Book: Into Thin Air

Finished reading Into Thin Air: A Personal Account of the Mt. Everest Disaster, by Jon Krakauer. A very interesting, but hauntingly true story. Krakauer is journalist (and mountaineer) who accompanies a group on a climb to the summit of Mount Everest—a very challenging and dangerous assent into very cold and very thin air. Originally Krakauer was on the trip to write about the commercialization of Mount Everest, but Krakauer ended up being part of a major disaster. Five of sixteen of his fellow climbers—3 of them guides—perished on the upper mountain during their May 10, 1996, assent. Wikipedia has a fairly good summary of what happened. There’s also the made for TV movie available on YouTube, made not long after the event, and there’s a fairly good documentary on Youtube worth watching if you’re interested.

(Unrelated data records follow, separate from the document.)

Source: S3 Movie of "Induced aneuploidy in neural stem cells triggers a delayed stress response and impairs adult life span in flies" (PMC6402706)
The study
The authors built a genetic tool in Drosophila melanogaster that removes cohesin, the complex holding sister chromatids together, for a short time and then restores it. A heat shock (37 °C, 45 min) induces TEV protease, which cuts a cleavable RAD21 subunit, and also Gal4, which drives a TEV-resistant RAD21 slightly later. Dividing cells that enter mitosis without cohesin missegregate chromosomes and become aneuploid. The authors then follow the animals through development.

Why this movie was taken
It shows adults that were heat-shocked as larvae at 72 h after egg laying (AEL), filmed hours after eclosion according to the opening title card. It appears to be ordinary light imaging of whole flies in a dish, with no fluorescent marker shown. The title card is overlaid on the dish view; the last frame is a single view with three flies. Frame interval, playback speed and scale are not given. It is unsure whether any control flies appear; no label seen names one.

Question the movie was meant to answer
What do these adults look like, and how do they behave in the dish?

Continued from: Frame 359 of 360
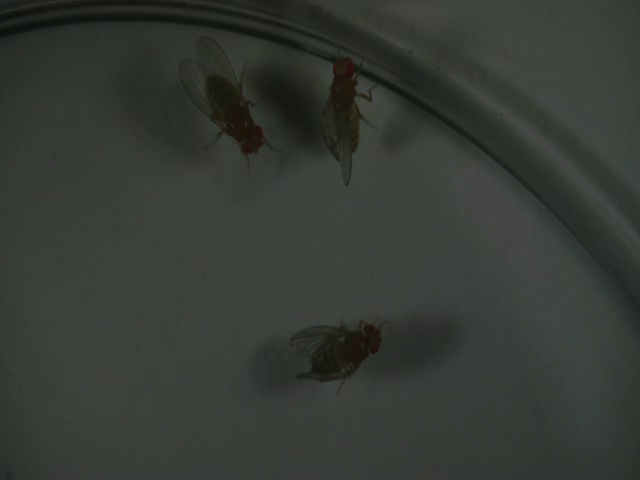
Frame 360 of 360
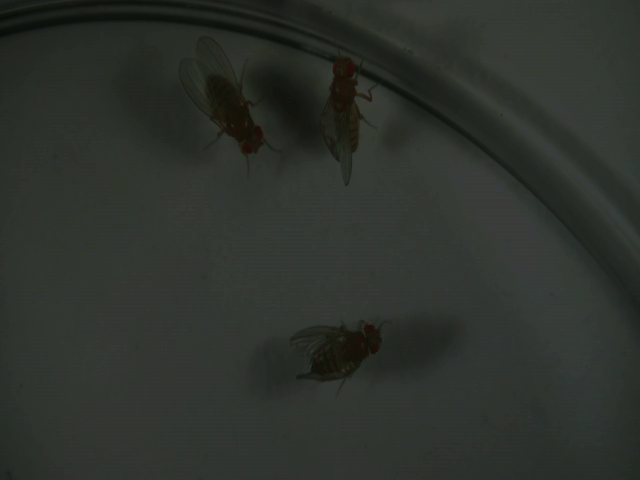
The flies make no visible movement over this last frame step. The lower fly's leg stays drawn in as a short stub near the eye, and the two flies by the wall keep the same foot positions. The view only darkens further, so one still frame says nothing new about motor control, and the lower fly's next reach, if there was one, is not recorded.

The animals end with recognisable eyes, jointed legs, banded abdomens and mostly broad wings, so their imaginal discs and histoblasts built adult organs despite the cohesin cut. They stand and move single limbs, yet none is seen to walk. That contrast between good body form and poor locomotion would fit discs that replaced aneuploid cells while neuroblast lineages could not. The movie shows only the behaviour, however: neither karyotypes nor neurons are visible, and with no identified controls, slippery footing or resting remains possible.

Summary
Cutting cohesin at 72 h AEL should make dividing disc cells and neuroblasts missegregate chromosomes; restored RAD21 cannot repair those karyotypes. In other work, aneuploid wing discs lose cells by apoptosis, whereas aneuploid neuroblasts leave the cell cycle early (PMC4660207). The adults fit better recovery in discs than in neural lineages but do not show its cause.

Three flies emerge from beneath the title card over what behaves as a held still (frames 68–92), with recognisable eyes, jointed legs, banded abdomens and mostly broad wings. From about frame 94, the lower fly repeatedly extends and folds one leg, a foreleg or middle leg. Many of these reaches pull: the thorax is drawn toward the foot by roughly 3–7% of a body length, then springs back within one frame as the leg shortens (for example at 103, 136, 219, 263, 330 and 359). Others, such as 334–351, barely move the body. The fly beside the wall fly slides back by 220, replaces legs around 210–257, edges forward near 265 and drops back after 300; the wall fly turns its head and slips back around 105–122, then stays almost still. Motor neurons and muscles therefore work and produce force, yet no fly walks before the fade ends at 360. The frame interval is unknown, so durations cannot be given.

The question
The movie answers this partly. The adults look largely well formed, as frames 183 and 335 show best, although the lower fly holds its wings splayed and the wall fly has a creased, apparently short wing. They stay upright and move single limbs, but gain no lasting ground: the lower fly's body, pulled forward by 122, is back by 124. This fits impaired coordination. No righting, climbing or startle response is seen, and no control flies are identified here, so resting or poor grip remains possible in this dish. In the same paper's climbing movies, one group of flies climbs the cylinder while the other stays at the bottom; read in title order, controls (S4) and brain-rescued flies (S6) climb and 72 h heat-shocked flies do not. That makes a real, largely neural deficit likelier, although neither aneuploidy nor neural damage is visible in this movie.

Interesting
1. One leg pulls and the body recoils while the neighbouring legs do not step (lower fly, 94–359). Inter-leg coupling or load sensing may be lost, so the other legs never step to keep the ground gained, or the foot may slip on the dish. I am confident of the pull and recoil, not the cause. Film heat-shocked controls and brain-rescued flies on smooth and rough surfaces and compare foot slip with leg coordination.

2. Wing defects differ between animals and sides. The wall fly's creased wing and the lower fly's splayed, narrowed wing could reflect local disc loss, failed expansion or faulty wing-hinge muscles. Confidence is moderate for abnormal form or posture, low for cause. Mount the wings, score many flies, and mark dying disc cells after heat shock.

3. Activity differs among animals, from sustained pulling to near stillness. Random missegregation could damage different lineages in each fly, but three animals may simply differ in arousal. Confidence is low. Track individuals repeatedly, then count lineage-marked neurons in their nerve cords and compare them with behaviour.

I think this quote of Krakauer’s probably best captures the theme of this human tragedy:

Unfortunately, the sort of individual who is programmed to ignore personal distress and keep pushing for the top is frequently programmed to disregard signs of grave and imminent danger as well. This forms the nub of a dilemma that every Everest climber eventually comes up against: in order to succeed you must be exceedingly driven, but if you’re too driven you’re likely to die. Above 26,000 feet, moreover, the line between appropriate zeal and reckless summit fever becomes grievously thin. Thus the slopes of Everest are littered with corpses.*

* Of the 300 people who’ve died while climbing on the slopes of Mount Everest over the decades, about 150 of those bodies still remain on the mountain to this day. As Krakauer says, being up that high is like being on the surface of the moon. If something goes wrong, you’re largely on your own. It’s too high for a helicopter rescue and bringing a seriously injured climber or dead body down the upper reaches of the mountain is a perilous task. Thus many frozen corpses remain on the upper slopes.